Oncogenic osteomalacia is a rare paraneoplastic syndrome. It is due to the overproduction of fibroblastic growth factor 23 (FGF-23) by small tumours, usually of mesenchymal lineage.1 FGF-23 produces hyperphosphaturia by inhibiting phosphate reabsorption in the renal proximal tubule,2 and as a consequence, hypophosphatemia and osteomalacia. To date, fewer than 1000 cases have been published in the literature.

The case concerns a 42-year-old male patient with no pathological history of interest. He was admitted to the Rheumatology ward for the study of dorsolumbar pain and bilateral pelvic girdle pain of more than one year of evolution that had been worsening in recent months, added to rib pain with progressive limitation in his usual activities. Laboratory tests on admission revealed a high alkaline phosphatase value (228 U/l [normal 38−126 U/l]), decreased phosphate (1.6 mg/dl [normal 2.5–4.5 mg/dl]) and a low value of 25-hydroxy-vitamin D (14.1 ng/ml [normal 20−100 ng/ml]). The remainder of the laboratory parameters were normal, including acute phase reactants and serum electrophoresis. In view of the polytopic bone pain, a bone scintigraphy with HDP-Tc99m of the whole body was requested (Fig. 1A), which showed the presence of multiple fracture foci in the costal arches, bony pelvis and left proximal femur. Magnetic resonance imaging of the spine and pelvis was also performed, identifying traces of fracture in both sacral wings, left iliopubic branch and at the pertrochanteric level of the left femur, as well as a slight wedge of T5, at the same time as identifying a lesion of kidney-like morphology of 32 × 22 mm in the right adductor region, with an increased signal in T2 and a hypointense centre. With these findings, hypophosphatemic osteomalacia was suspected and treatment with oral phosphate and cholecalciferol supplements was initiated. The study was completed with the measurement of FGF-23, which was elevated (348.2 IU/ml [normal < 180 IU/ml]), as well as an octreotide SPECT-CT scan that showed the presence of a mass in the deep right femoroinguinal region with moderate overexpression of somatostatin receptors (Fig. 1B). Given the presumptive diagnosis of oncogenic osteomalacia, the inguinal mass was surgically removed for characterisation. The pathological study confirmed the presence of a phosphaturic mesenchymal tumour (Fig. 1C). After surgery, serum phosphate and FGF-23 levels normalised, and within a few weeks the patient was asymptomatic.

Fig. 1.

A) Bone scan with multiple fractures: rib, bony pelvis and left proximal femur. B) SPECT-CT scan with octreotide-Tc99m showing right inguinal mesenchymal tumour with somatostatin receptor type 2. C) Histological section of the mesenchymal tumour (haematoxylin-eosin stain) with multinucleated osteoclast-like giant cells and haemosiderin deposits (haemosiderophages).

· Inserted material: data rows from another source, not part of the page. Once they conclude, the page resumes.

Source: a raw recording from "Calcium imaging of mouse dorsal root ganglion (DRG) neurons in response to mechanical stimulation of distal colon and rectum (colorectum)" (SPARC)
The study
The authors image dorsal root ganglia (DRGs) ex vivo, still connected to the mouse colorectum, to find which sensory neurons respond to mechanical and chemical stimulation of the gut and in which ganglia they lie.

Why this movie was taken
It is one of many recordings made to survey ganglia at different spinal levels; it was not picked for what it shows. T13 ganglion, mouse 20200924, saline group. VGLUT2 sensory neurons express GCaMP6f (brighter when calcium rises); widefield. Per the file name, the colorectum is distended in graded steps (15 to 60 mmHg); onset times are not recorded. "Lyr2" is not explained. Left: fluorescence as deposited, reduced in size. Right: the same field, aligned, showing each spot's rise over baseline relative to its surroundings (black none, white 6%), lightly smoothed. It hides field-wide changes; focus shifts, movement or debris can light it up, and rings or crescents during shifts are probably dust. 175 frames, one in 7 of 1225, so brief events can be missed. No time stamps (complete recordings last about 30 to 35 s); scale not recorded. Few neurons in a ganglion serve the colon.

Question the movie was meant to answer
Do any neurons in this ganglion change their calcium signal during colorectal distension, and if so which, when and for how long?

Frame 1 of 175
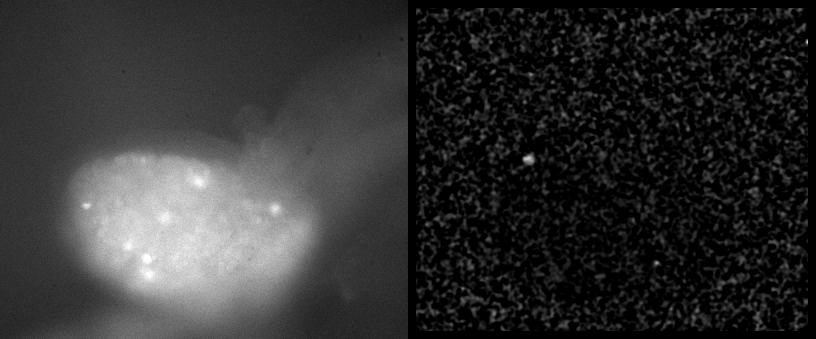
The T13 dorsal root ganglion holds the cell bodies of sensory neurons, each with one axon branch running to the periphery and another to the spinal cord. In this preparation the ganglion is still connected to the colorectum, so stretch-sensitive endings in the gut wall can fire when distension begins. Their spikes travel up the axon and, where they invade the soma, open voltage-gated calcium channels; GCaMP6f reports the calcium rise. In lumbosacral ganglia only about 3% of VGLUT2 neurons were traced from the colon (PMC6513768), so most of these cells should stay silent as the pressure steps up.

The ganglion glows as a dense oval mass of overlapping somata, with a paler nerve or root trunk leaving one end. A handful of somata stand out from the haze, but steady brightness may reflect more GCaMP, higher resting calcium, poor cell health or a shallow position, so it does not mark them as responders. In the rise-over-baseline view these cells are quiet. One soma-sized spot at the ganglion's margin is already a few percent above its baseline while neighbouring stretches of margin are not, so a neuron is probably active there. Other distension recordings in this series show the first tug on the ganglion at about frame 9, so this activity probably precedes the first pressure step and is not driven by it.

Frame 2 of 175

Hypophosphatemic osteomalacia secondary to a phosphaturic mesenchymal tumour is a rare pathology and is often underdiagnosed due to its insidious presentation and the difficulty in locating the causative tumour.1 In the case presented, we were able to observe clinical and biochemical resolution after total surgical resection. In the cases described, this entity is usually characterised by persistent hypophosphatemia, multiple bone fractures with associated pain, and proximal muscle weakness.3 The location of the tumour is crucial, since in most cases, when complete removal can be performed, the condition subsides entirely. The use of octreotide SPECT-CT has been shown to be a very useful localising technique for this type of tumour.4,5

This case aims to illustrate the diagnostic challenges of this entity and to emphasize the importance of always including FGF-23-producing mesenchymal tumours in the differential diagnosis of hypophosphatemia.6

The authors obtained the express agreement of the patient to publicly disseminate the clinical data and the results of additional tests provided.